Мой удар пришелся ему по вооруженной руке. Пистоль со звоном отлетел в сторону. Чижовский взревел от боли и ярости и выхватил кинжал другой рукой, пытаясь пырнуть меня в живот. Но Елисей, налетевший сбоку, сбил его с ног.
Остальных четверых мои ребята скрутили за несколько ударов сердца. Они даже не пытались толком сопротивляться, видя ярость, с которой мы ворвались.
Через минуту все было кончено. Пятеро иезуитов, стояли на коленях посреди комнаты со связанными руками. Мы вывели их во двор. Посол Гонсевский смотрел на нас с ужасом и ненавистью.
Я подошел к нему.
— Благодарю, пан посол, — сказал я, глядя ему прямо в глаза. — Князь Андрей непременно оценит вашу… сговорчивость.
Отвернувшись отдал приказ своим людям:
— Уводить. Всех.
Я вошел в кабинет, где уже собрался мой малый совет: дед Прохор, дядя Олег, князья Одоевский, Воротынский и Волынский, а также думный дьяк Власьев.

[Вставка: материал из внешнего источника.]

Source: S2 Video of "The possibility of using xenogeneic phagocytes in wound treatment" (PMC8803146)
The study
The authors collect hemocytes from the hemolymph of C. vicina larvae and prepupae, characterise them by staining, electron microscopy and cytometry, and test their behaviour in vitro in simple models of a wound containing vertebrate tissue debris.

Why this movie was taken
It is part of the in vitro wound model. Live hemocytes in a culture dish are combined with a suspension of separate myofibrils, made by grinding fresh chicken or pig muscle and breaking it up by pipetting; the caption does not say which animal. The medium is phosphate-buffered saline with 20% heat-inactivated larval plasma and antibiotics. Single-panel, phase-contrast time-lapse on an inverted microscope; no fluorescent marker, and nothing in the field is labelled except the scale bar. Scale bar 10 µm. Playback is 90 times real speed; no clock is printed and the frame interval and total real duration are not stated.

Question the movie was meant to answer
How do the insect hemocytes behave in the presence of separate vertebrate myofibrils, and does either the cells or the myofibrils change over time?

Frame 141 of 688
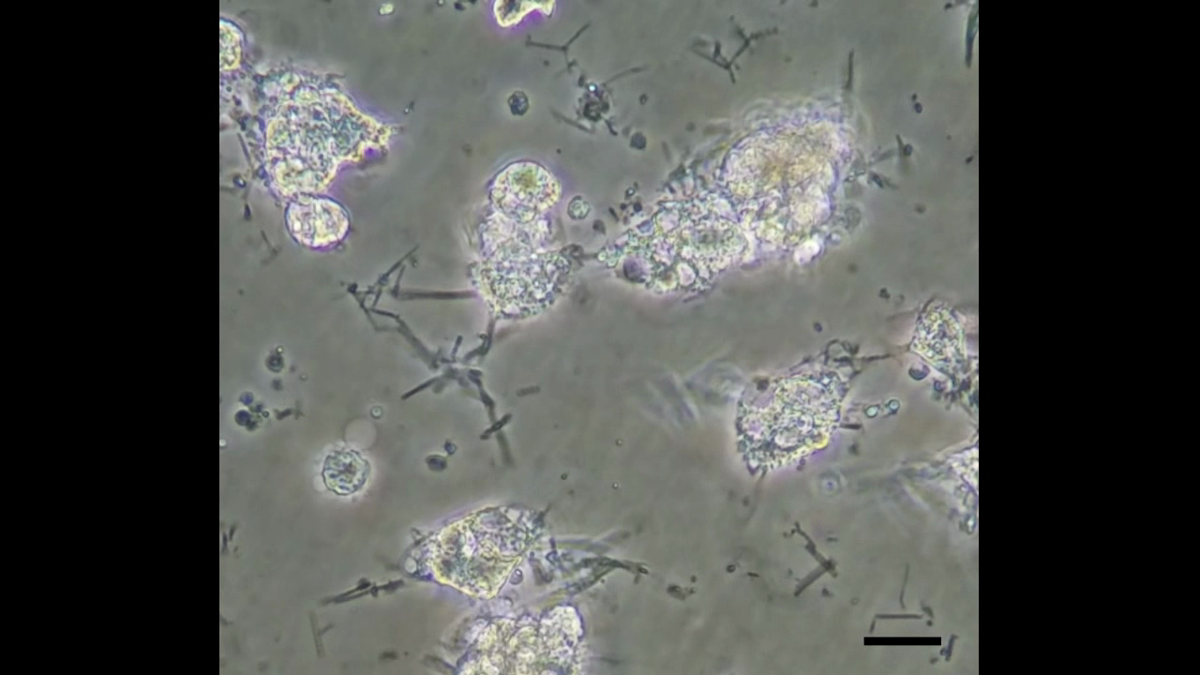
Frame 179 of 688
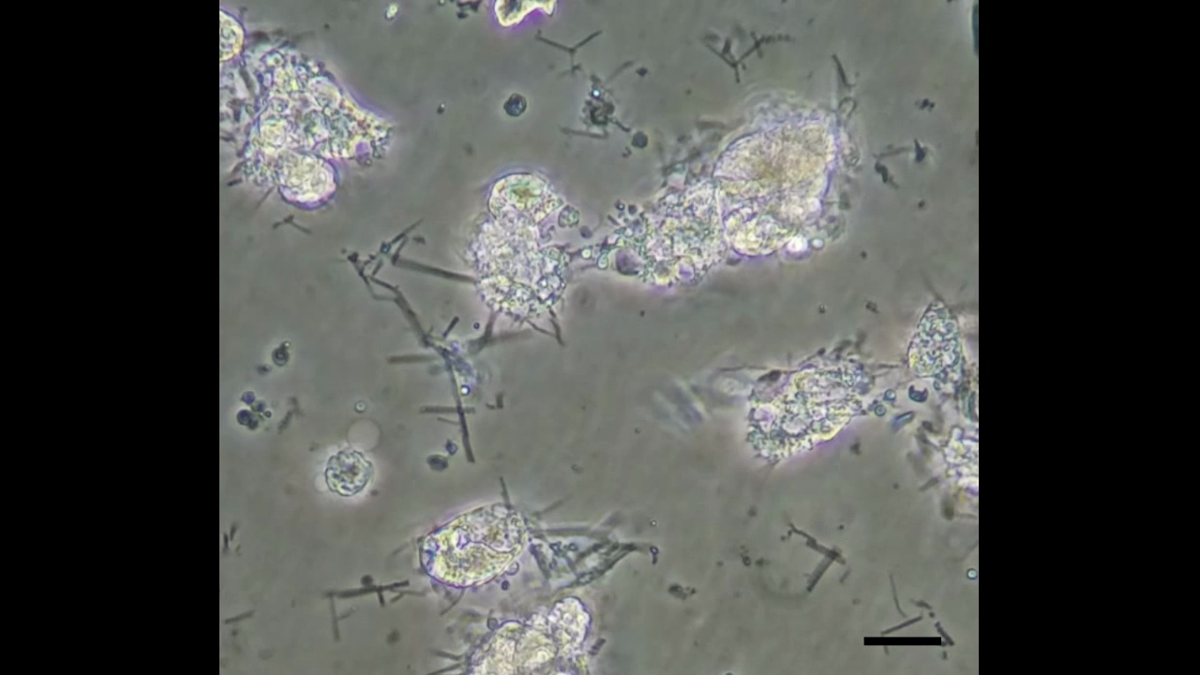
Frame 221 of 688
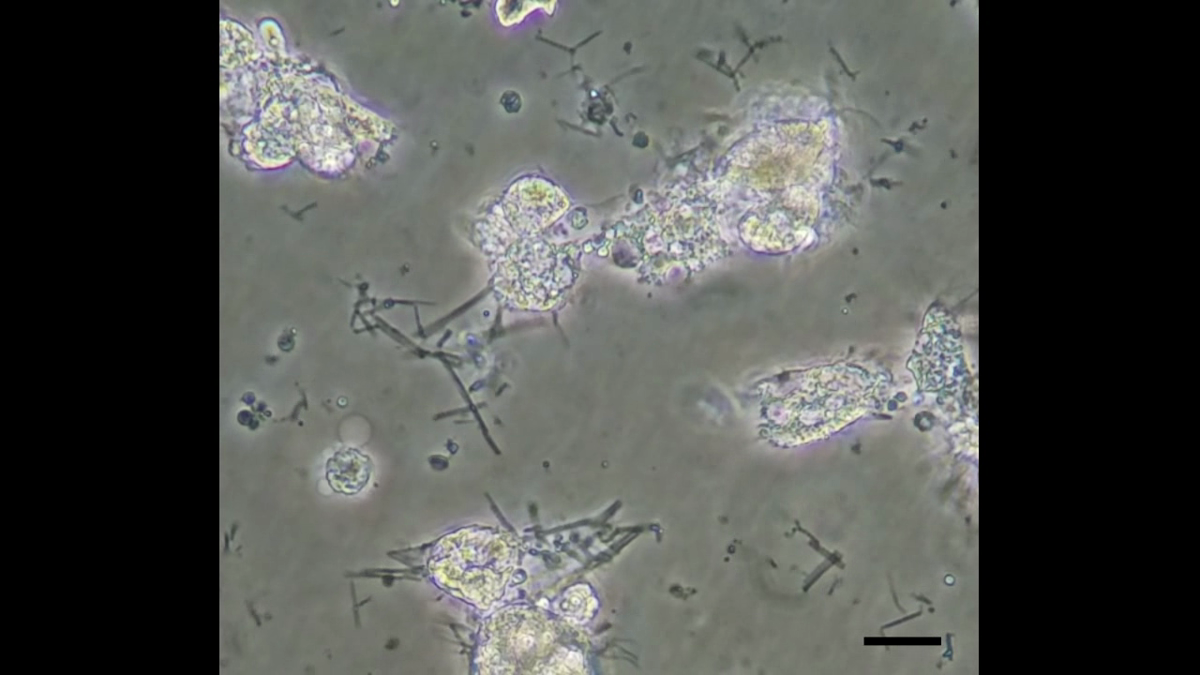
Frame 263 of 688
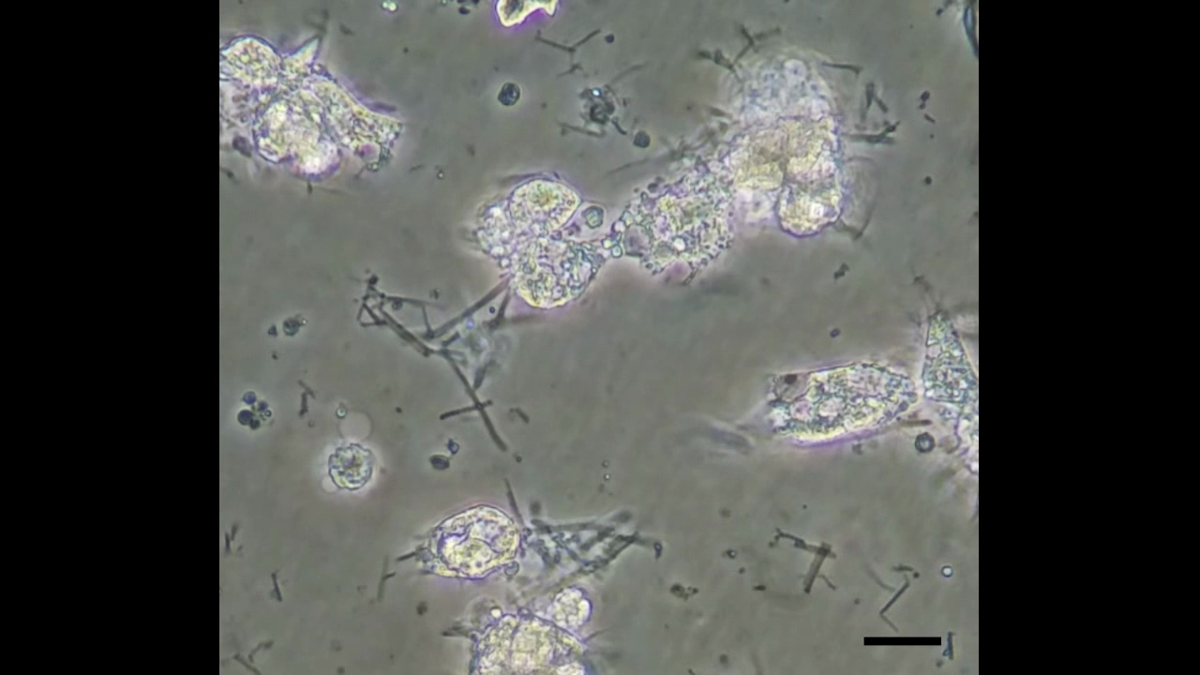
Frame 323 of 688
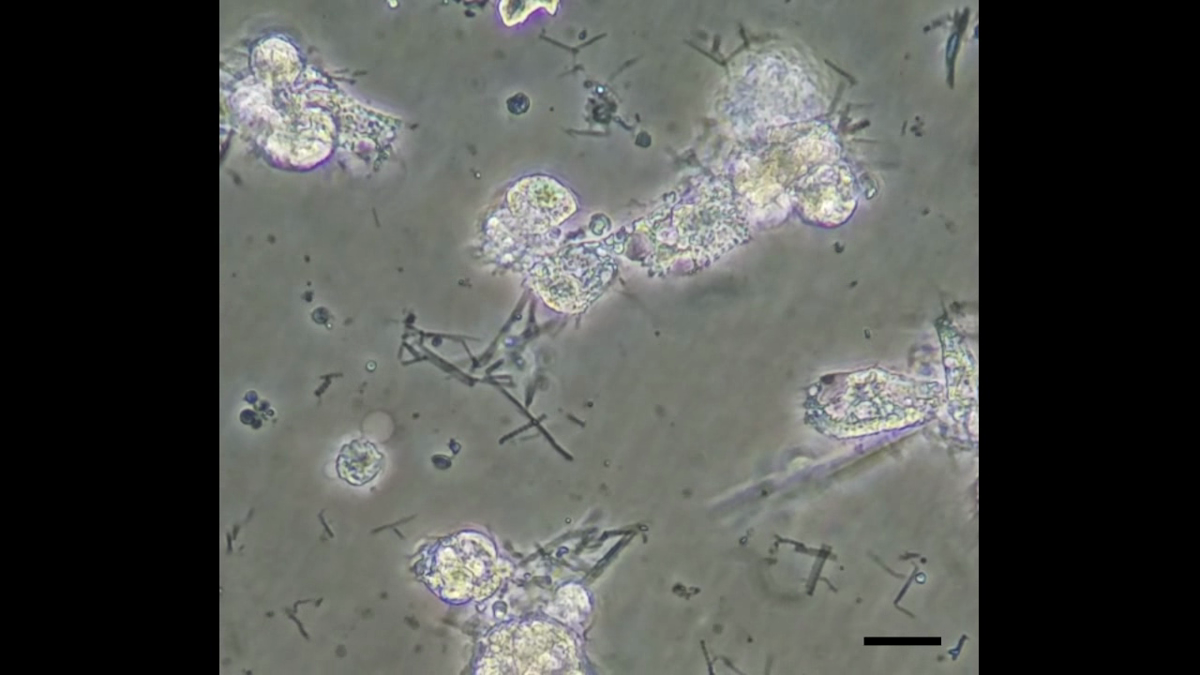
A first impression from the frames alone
Translucent web-like material lies between held rods, outside any obvious cell body. Seen: a hazy, low-contrast patch sits among the rods of the middle network from about 138, where it is not evident in the early frames. A similar mesh spans the sheaf beside the oval cell from about 177. The rods move as jointed units, so something may link them. Known: fly larvae have clotting proteins, and Calliphora has thrombocytoids, hemocytes that shed sheets and fragments of cytoplasm during clotting. Inference: this could be coagulum, thrombocytoid cytoplasm, extracellular traps, or only out-of-focus rods. It is a candidate for the unresolved tether.

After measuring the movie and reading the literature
Haze between muscle rods is probably defocused rods
A hazy, web-like patch among muscle rods held by blowfly blood cells is real in the video, but it probably consists largely of muscle rods tipping out of focus, and nothing in the video shows a secreted web.

No z-stack, stain or cell-free myofibril movie exists, so the cause of the haze is inferred. One network in one movie is at issue.

Blowfly phagocytes here gather loose vertebrate myofibrils, seen as dark rods. The first reader saw pale web-like material among held rods at two sites.

At the middle network the patch is real. It becomes conspicuous between frames 145 and 147 as the network tilts. At 149-181 a third or more of its pixels are clearly brighter than background, against under 3% in empty medium. A faint smear was there earlier, at about 37-105. The second site fails as described: resolved rods filled it at frames 1-21, and nothing begins at 177.

The movie supplies its own controls, and both rod groups measured (2 of 2) show that rods alone can look like this. Rods beside the right-hand oval cell go from sharp to translucent bluish haze within about 20 to 60 frames. The upper rods of the sheaf go the other way, from no dark pixels or almost none to 28%.

Within the patch I counted four features. One, the brightest, clearly turns into a plain dark rod at 183-191. A second lies where a dark rod lay two frames before and probably is that rod. The other two, an upper round spot and an outer ring, change between bright and dark but never resolve into rods. Other measurements also go against a pure rod reading: the patch is bluer (20-25) than the first control (10-15) and keeps more dark pixels. Blue did not fall when the second control sharpened, so tint decides nothing.

I put defocused rods as the bulk of the haze at about 75%. A vesicle, droplet or scrap of cell is the main rival, about 18%. Coagulum is unlikely because cells were precipitated and resuspended twice and the plasma was heated and cleared, though living cells could release new clotting factors. DNA traps are untested.

The supposed tether is not shown. Rods already moved together before the haze was conspicuous, and a separate-looking cell correlated with them just as well.

The paper describes S2 only as engulfment of myofibrils. All five figures were viewed; only Fig 5 shows muscle phagocytosis, and it has no such web. The nearest opened paper describes sticky nets made by cricket granulocytes. The other movies cannot test the finding: S1 has no loose rod network and S3 lacks resolution.

Verdict: real as an image feature at one of two sites, probably in large part a focus effect, with half of its counted features unresolved.

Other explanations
1. Vesicle, droplet, cell process or shed cytoplasm among the rods, together with defocused rods or alone: about 18%. For: upper spot and outer ring (2 of 4) stay rounded and unresolved; the patch is bluer than control 1. Against: no shedding event seen; part of the haze does become a rod.
2. Hemolymph coagulum: about 4%. For: medium contains insect plasma, and fly clots take up particles. Against: cells were precipitated and resuspended twice; plasma was heated to 60 °C for 30 min and denatured protein centrifuged out. Heating does not exclude clotting factors released by the living cells.
3. Extracellular DNA trap: about 2%. For: reported in other insect hemocytes. Against: no lysing cell seen at the patch. Unstained, so untested.
4. Splice or compression: about 1%. Against: seen in consecutive stored frames, travels with the network.
The tether: untested. Two rod pairs moved together at 41-105, before the haze was conspicuous (0.55 and 0.61; null at most 0.26), but a separate-looking round cell gave 0.63 and static debris -0.48, so shared motion is not excluded and no linker is shown.

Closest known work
PMC6889498 (opened in passages), nearest to the proposed web: cricket granulocytes in live culture make 'sticky nets' of hairs, pseudopods and extracellular traps. Same: insect hemocytes gathering targets in vitro. Differs: species, pathogens as trigger, nets attributed to identified cells.
PMC2820530 (opened in passages): Drosophila hemolymph transglutaminase joins microbes and zymosan into clot. Differs: hemolymph not heat-treated, stained crosslinks, no muscle.
PMC8699444 (opened in passages): Drosophila suzukii plasmatocyte traps against bacteria or LPS. PMC8643984 (opened in passages): Galleria DNA traps after bacteria.
PMC7023112 (opened): no match for thrombocytoid, Calliphora, Lucilia or Sarcophaga. PMC6646922 (not opened): GFP-tagged Drosophila clot enzymes.
Left as new: nothing shown. A hemocyte web holding muscle rods was not found in print in these searches, but it is not shown here either.

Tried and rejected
Tracking the haze by template matching: scores fell to 0.34-0.47, not used. Joint motion as proof of a tether: a separate-looking cell correlates as well. Blue tint as a marker of defocus or of foreign material: control 2 shows it is neither. Site 2 box series: halo-contaminated, weak. The dark bar near the outer ring at 193-225 as proof that the ring is a rod: rejected, because it looks like a separate drifting rod. Splice or duplicates: rejected. S1 as negative control: no comparable rod network.

— Признание нашего бывшего казначея у меня, — сказал я, кладя на стол свернутый лист.
— Сговор с поляками, передача печати, измена. А еще воровство. Он сознался в краже пятидесяти тысяч рублей. — И я вкратце описал им нашу беседу.
— Пятьдесят тысяч! — ахнул Одоевский. — Змей!
— Это не все. — Я обвел их тяжелым взглядом. — Казна почти пуста.
В палате повисла гнетущая тишина.
— Головин сознался, где прячет награбленное, — первым подал голос дьяк Власьев. — Нужно немедля послать людей и забрать все. Это хоть какая-то малость.
— Малость! — фыркнул Воротынский, ударив кулаком по столу. — Что нам его деньги! Главные богатства у Шуйских! Они теперь изменники, род их опозорен. Все их вотчины, подворья, все злато-серебро в их сундуках — по праву отходят в казну! Надо брать и трясти, как грушу!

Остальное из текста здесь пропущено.